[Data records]

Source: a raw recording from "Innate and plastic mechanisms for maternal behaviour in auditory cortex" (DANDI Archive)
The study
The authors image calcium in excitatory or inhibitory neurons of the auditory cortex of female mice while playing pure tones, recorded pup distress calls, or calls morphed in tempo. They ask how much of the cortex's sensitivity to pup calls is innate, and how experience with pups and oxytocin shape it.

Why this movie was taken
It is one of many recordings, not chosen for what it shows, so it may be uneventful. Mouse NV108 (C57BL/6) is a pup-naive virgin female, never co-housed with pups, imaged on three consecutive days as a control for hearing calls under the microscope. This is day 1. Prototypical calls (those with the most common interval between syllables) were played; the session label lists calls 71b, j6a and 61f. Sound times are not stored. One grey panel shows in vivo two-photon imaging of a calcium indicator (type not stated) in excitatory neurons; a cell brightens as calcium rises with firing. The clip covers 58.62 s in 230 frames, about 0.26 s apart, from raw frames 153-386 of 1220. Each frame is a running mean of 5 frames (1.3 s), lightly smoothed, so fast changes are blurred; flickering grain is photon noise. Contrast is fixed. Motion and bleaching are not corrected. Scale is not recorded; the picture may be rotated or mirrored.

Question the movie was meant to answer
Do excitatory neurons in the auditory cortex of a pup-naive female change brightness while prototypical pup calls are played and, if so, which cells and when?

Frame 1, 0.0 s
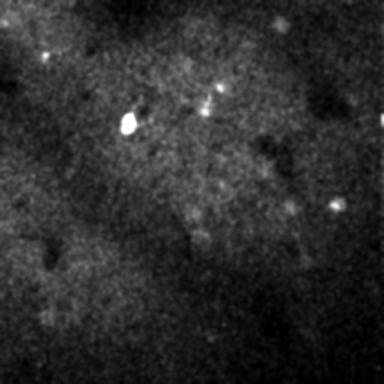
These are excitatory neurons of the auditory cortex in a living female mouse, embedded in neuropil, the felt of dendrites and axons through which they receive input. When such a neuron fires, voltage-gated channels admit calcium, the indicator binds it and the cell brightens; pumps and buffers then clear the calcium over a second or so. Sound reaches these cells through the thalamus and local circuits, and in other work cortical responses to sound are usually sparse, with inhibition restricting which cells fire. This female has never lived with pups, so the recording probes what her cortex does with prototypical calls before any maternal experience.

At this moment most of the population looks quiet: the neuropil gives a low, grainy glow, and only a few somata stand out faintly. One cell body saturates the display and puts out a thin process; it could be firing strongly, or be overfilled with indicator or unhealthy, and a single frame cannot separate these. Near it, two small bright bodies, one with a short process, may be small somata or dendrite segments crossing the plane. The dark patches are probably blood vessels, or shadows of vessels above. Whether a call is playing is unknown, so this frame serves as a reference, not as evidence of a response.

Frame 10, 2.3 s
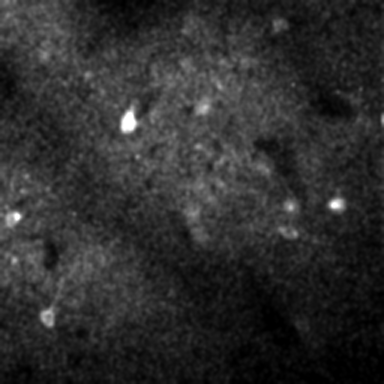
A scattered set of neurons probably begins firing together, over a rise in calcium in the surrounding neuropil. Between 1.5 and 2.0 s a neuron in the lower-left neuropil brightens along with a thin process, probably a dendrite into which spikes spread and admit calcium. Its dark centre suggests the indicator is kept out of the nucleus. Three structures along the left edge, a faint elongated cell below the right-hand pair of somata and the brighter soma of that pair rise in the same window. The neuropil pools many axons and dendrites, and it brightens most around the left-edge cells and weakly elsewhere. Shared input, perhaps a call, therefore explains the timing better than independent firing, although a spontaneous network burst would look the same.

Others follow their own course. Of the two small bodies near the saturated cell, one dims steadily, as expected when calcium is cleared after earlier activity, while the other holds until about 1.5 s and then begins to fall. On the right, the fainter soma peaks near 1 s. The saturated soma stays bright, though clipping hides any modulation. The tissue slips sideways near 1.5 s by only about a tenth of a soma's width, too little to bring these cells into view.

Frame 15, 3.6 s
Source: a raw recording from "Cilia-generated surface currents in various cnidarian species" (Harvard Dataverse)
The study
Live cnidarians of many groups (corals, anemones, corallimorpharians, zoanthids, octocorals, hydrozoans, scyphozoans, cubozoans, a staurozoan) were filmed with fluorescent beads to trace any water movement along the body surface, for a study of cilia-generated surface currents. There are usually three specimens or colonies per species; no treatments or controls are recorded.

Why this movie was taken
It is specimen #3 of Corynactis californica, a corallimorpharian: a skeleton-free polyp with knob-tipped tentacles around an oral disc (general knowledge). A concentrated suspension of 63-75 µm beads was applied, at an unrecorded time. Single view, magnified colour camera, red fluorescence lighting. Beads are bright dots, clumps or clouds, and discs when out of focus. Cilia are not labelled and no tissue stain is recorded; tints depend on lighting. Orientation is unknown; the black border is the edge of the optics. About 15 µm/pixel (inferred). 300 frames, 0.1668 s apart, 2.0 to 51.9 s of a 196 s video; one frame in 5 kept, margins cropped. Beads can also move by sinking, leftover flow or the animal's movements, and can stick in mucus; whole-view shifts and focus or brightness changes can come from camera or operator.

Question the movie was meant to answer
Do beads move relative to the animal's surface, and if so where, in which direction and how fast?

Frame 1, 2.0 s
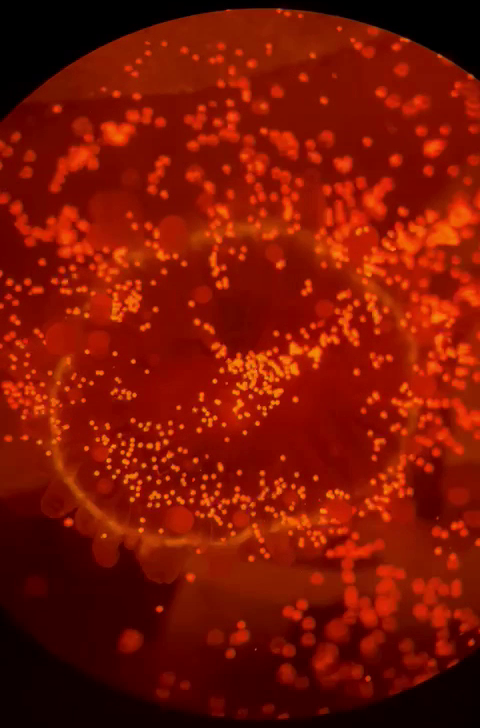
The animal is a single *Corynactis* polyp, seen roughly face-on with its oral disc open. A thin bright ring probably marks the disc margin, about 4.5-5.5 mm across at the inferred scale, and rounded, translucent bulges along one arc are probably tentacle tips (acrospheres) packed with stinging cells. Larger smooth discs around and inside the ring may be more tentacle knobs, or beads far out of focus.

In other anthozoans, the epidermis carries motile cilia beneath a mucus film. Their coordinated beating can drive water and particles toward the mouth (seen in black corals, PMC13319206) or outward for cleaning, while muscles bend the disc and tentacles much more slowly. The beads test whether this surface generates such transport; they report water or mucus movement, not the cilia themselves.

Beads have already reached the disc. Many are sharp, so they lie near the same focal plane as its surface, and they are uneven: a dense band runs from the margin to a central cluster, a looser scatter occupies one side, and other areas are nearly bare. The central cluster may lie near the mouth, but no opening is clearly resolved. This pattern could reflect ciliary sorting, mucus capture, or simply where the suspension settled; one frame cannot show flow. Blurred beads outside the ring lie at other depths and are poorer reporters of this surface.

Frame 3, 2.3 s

◆ TASK DETAILS:
What you write must be the entries restated word for word, from the opening line through the one holding "Frame 1, 0.0 s", with nothing else.

◆ OUTPUT OF THE TASK:
Source: a raw recording from "Innate and plastic mechanisms for maternal behaviour in auditory cortex" (DANDI Archive)
The study
The authors image calcium in excitatory or inhibitory neurons of the auditory cortex of female mice while playing pure tones, recorded pup distress calls, or calls morphed in tempo. They ask how much of the cortex's sensitivity to pup calls is innate, and how experience with pups and oxytocin shape it.

Why this movie was taken
It is one of many recordings, not chosen for what it shows, so it may be uneventful. Mouse NV108 (C57BL/6) is a pup-naive virgin female, never co-housed with pups, imaged on three consecutive days as a control for hearing calls under the microscope. This is day 1. Prototypical calls (those with the most common interval between syllables) were played; the session label lists calls 71b, j6a and 61f. Sound times are not stored. One grey panel shows in vivo two-photon imaging of a calcium indicator (type not stated) in excitatory neurons; a cell brightens as calcium rises with firing. The clip covers 58.62 s in 230 frames, about 0.26 s apart, from raw frames 153-386 of 1220. Each frame is a running mean of 5 frames (1.3 s), lightly smoothed, so fast changes are blurred; flickering grain is photon noise. Contrast is fixed. Motion and bleaching are not corrected. Scale is not recorded; the picture may be rotated or mirrored.

Question the movie was meant to answer
Do excitatory neurons in the auditory cortex of a pup-naive female change brightness while prototypical pup calls are played and, if so, which cells and when?

Frame 1, 0.0 s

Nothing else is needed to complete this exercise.